After he's through dealing with the hairy situation, if he can, Matt still has the home front to take care of.
Production Values
“” (2023) is the third remake of Spain's 2015 “El Desconocido” (Retribution) after Germany's “Don't. Get. Out!” (2018) and South Korea's “Hard Hit” (2021). It was directed by Nimród Antal. It was written by Alberto Marini and Christopher Salmanpour. It stars Liam Neeson, Noma Dumezweni and Matthew Modine. Neeson fits like a glove an age-appropriate role. Modine has a good grip on his villain role, making good use of what screen time he's allotted. Dumezweni plays Angela Brickmann, a self-possessed and competent black woman, the top dawg in Europol the agency of jurisdiction. As such she twists the tension tighter when it becomes evident that her looser Afro time sense prevents her from getting her head around the true villain's tight timing in a country—Germany—where “the trains all run on time.” Everybody already thinks Matt is the culprit, and now this! She's not going to be expending precious agency resources looking for some other mad bomber when they've already got him. Being a mother, rather, she'll go home and look after her pickaninnies. It's reminiscent of Anderson's “peculiarly American notion, always being indirectly repeated in newspapers, magazines and books. Back of it was an insane, wishy-washy philosophy of life. ‘All things work together for good. God's in his heaven, all's right with the world. All men are created free and equal.’ ¶“What an ungodly lot of meaningless sayings drummed into the ears of men and women trying to live their lives!” (208-9). The movie versions from the other countries will undoubtedly employ different casting types.

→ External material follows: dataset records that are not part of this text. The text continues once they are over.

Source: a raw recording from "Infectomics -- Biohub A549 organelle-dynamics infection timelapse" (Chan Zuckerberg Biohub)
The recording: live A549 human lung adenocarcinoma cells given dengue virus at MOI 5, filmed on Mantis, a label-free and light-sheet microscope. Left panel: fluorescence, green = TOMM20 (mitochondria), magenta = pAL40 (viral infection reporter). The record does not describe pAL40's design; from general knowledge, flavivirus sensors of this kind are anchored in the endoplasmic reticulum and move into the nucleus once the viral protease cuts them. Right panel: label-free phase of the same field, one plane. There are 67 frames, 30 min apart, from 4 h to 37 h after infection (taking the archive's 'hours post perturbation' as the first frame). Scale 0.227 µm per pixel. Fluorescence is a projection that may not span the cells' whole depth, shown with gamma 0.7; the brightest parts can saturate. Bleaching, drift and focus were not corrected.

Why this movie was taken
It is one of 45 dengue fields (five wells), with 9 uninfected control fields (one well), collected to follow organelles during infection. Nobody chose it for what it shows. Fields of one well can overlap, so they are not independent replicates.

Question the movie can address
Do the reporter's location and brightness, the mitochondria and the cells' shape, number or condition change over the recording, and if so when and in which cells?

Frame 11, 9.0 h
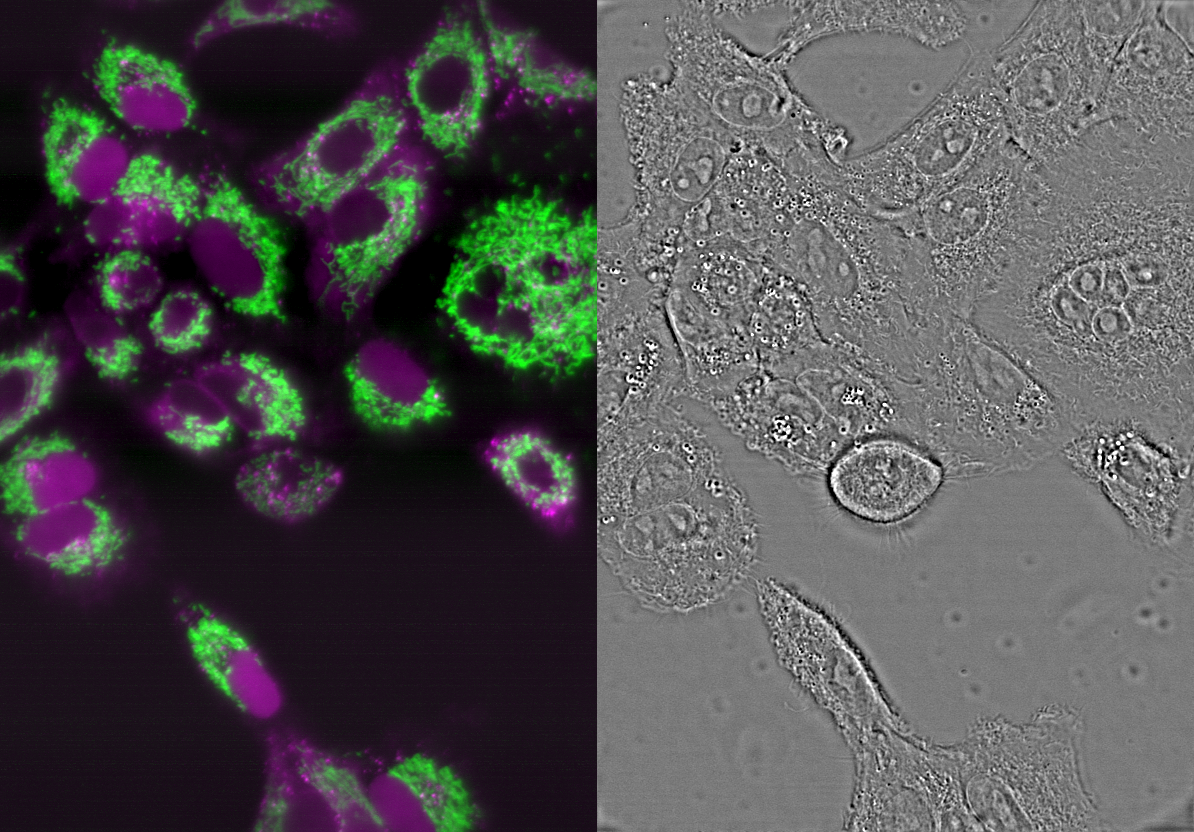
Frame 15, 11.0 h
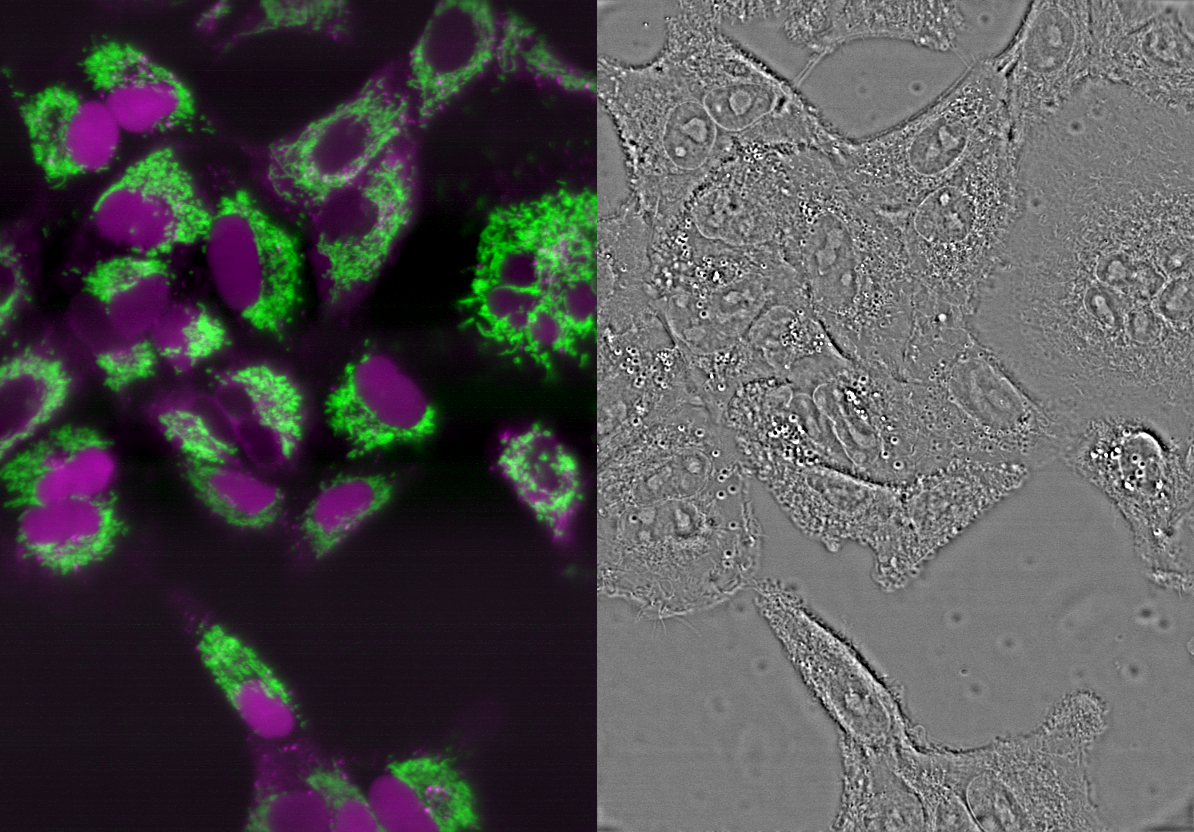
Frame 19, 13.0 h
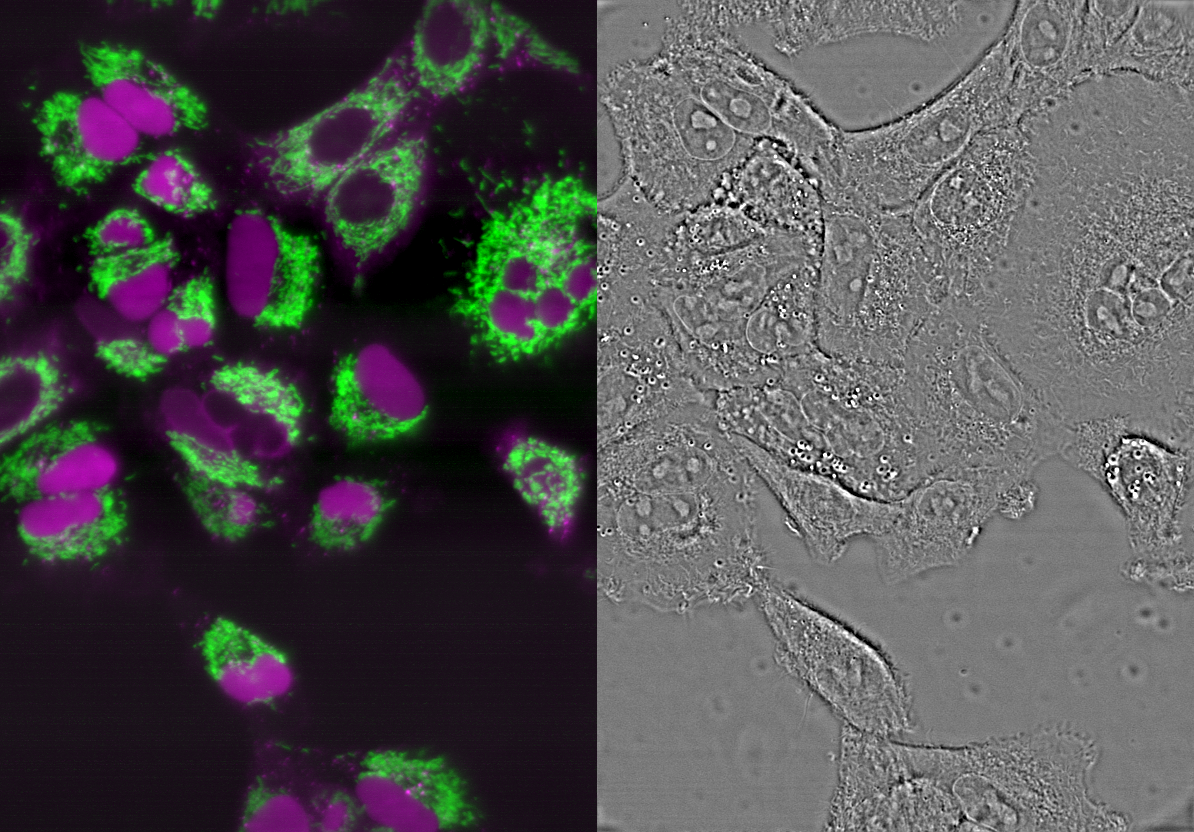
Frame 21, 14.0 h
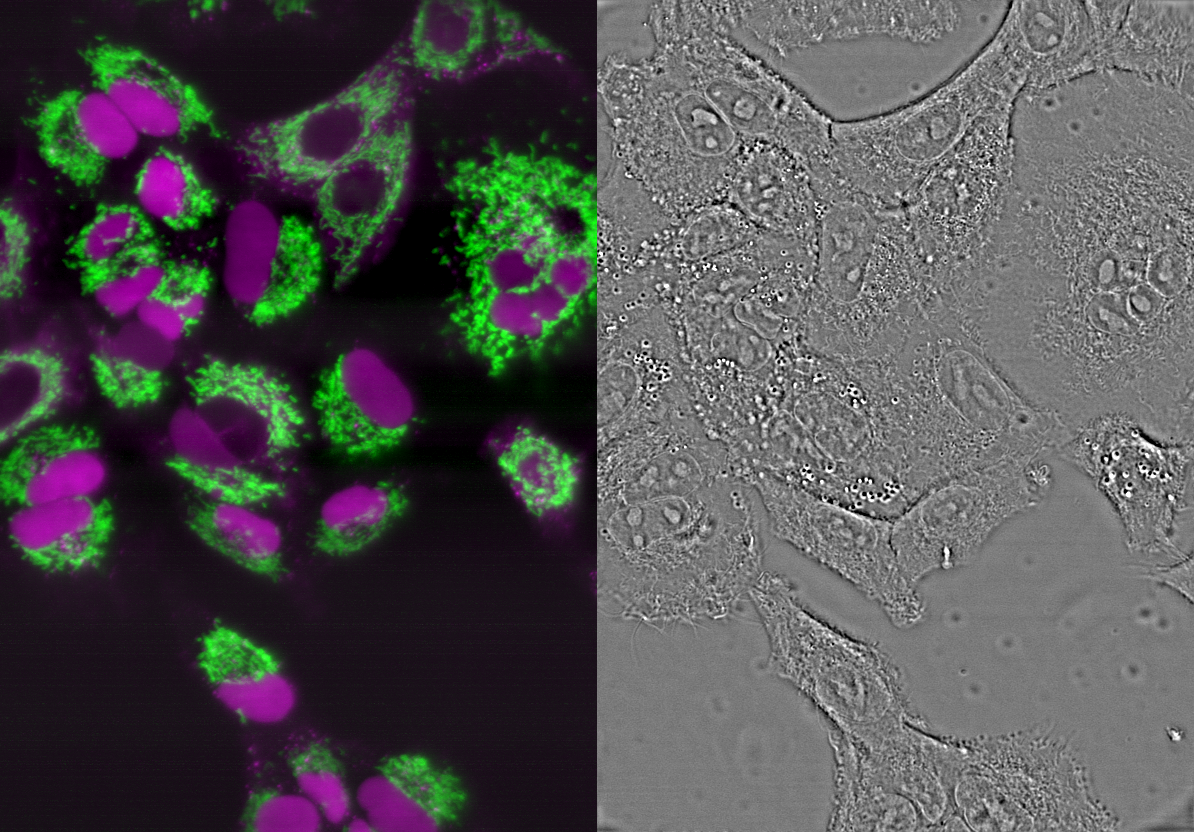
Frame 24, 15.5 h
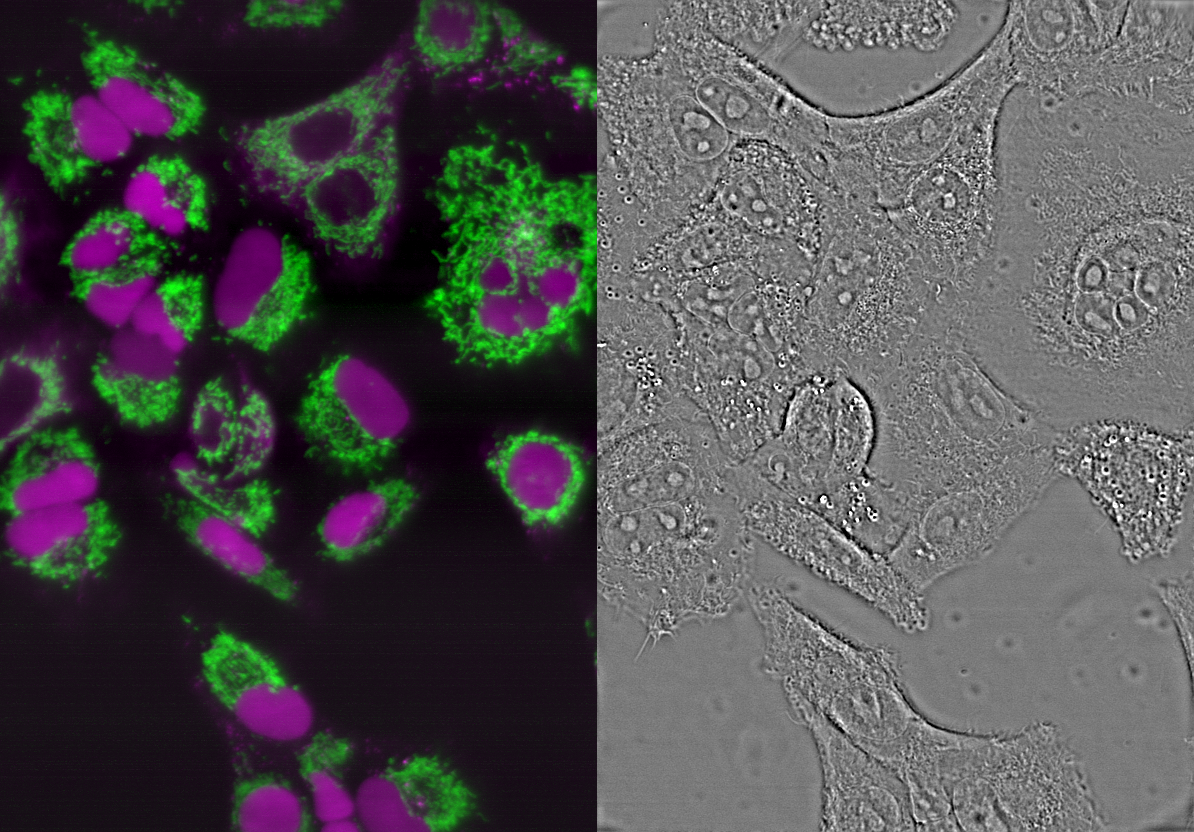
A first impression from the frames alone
Daughters seem to inherit their mother's cut-sensor pool, so nuclear pAL40 records family history as well as current protease activity. Frames: in positive mothers nuclear pAL40 disperses at rounding and small daughter nuclei hold it again within about 0.5-1 h. In the 29.5-31 h division the reporter passes from nucleus plus cytoplasm to nucleus only. Daughters of two dim mothers stay largely unfilled, and those of the 8.5 h divider need hours to fill. Knowledge: a soluble protein with a nuclear import signal disperses when the envelope opens and is re-imported afterwards. Inference: a daughter can score as infected without any new cleavage, which would bias automated infection timing. The contrast within one field makes this more than ordinary mitosis.

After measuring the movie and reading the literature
Daughter cells inherit the mother's infection-sensor signal
In all nine hand-picked divisions of cells whose nuclei already glowed with the infection sensor, the glow spread through the rounded cell and was back in both daughters' nuclei about half an hour to an hour after it was last seen dispersed, so a daughter's glow probably reports in part what happened in her mother; the cause was not tested directly.

The cause is untested: the dataset has no protease inhibitor and no uncleavable sensor, and the record does not describe pAL40. What follows separates what was seen from what is inferred.

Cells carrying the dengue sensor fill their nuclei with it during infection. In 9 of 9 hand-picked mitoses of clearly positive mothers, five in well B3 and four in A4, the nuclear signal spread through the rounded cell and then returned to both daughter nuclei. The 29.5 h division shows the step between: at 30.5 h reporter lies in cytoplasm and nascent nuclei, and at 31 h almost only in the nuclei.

MPAA rated it R for some language and violence. The background score deserves special mention. Flavio Labiano had sharp camera work. Steven Mirkovich's editing was tight and on the ball. The plot unfortunately had more holes in it than Swiss cheese; could have used consultants aplenty. It was filmed on location in Mitte, Berlin, Germany. Runtime is 1½ hours.
Review Conclusion w/a Christian's Recommendation
If you like Neeson action flicks, this one is not past age. That guy never quits. He's got family troubles here due to his neglect, but he has a nice change of heart and his wife & kids respond. It's worth the short viewing time.
Movie Ratings
Action factor: Well done action flick. Suitability For Children: Not Suitable for Children of Any Age. Special effects: Average special effects. Video Occasion: Fit For a Friday Evening. Suspense: Keeps you on the edge of your seat. Overall movie rating: Three and a half stars out of five.
Works Cited
Scripture was quoted from the King James Version of 1611, rev. 1769. Software.
Anderson, Sherwood. Many Marriages. University of Oregon, English Department, circa 1923. Print.
Rogers, Kenny. Songwriter Don Schlitz. “The Gambler.” Lyrics © Sony/ATV Music Pub. LLC. Web.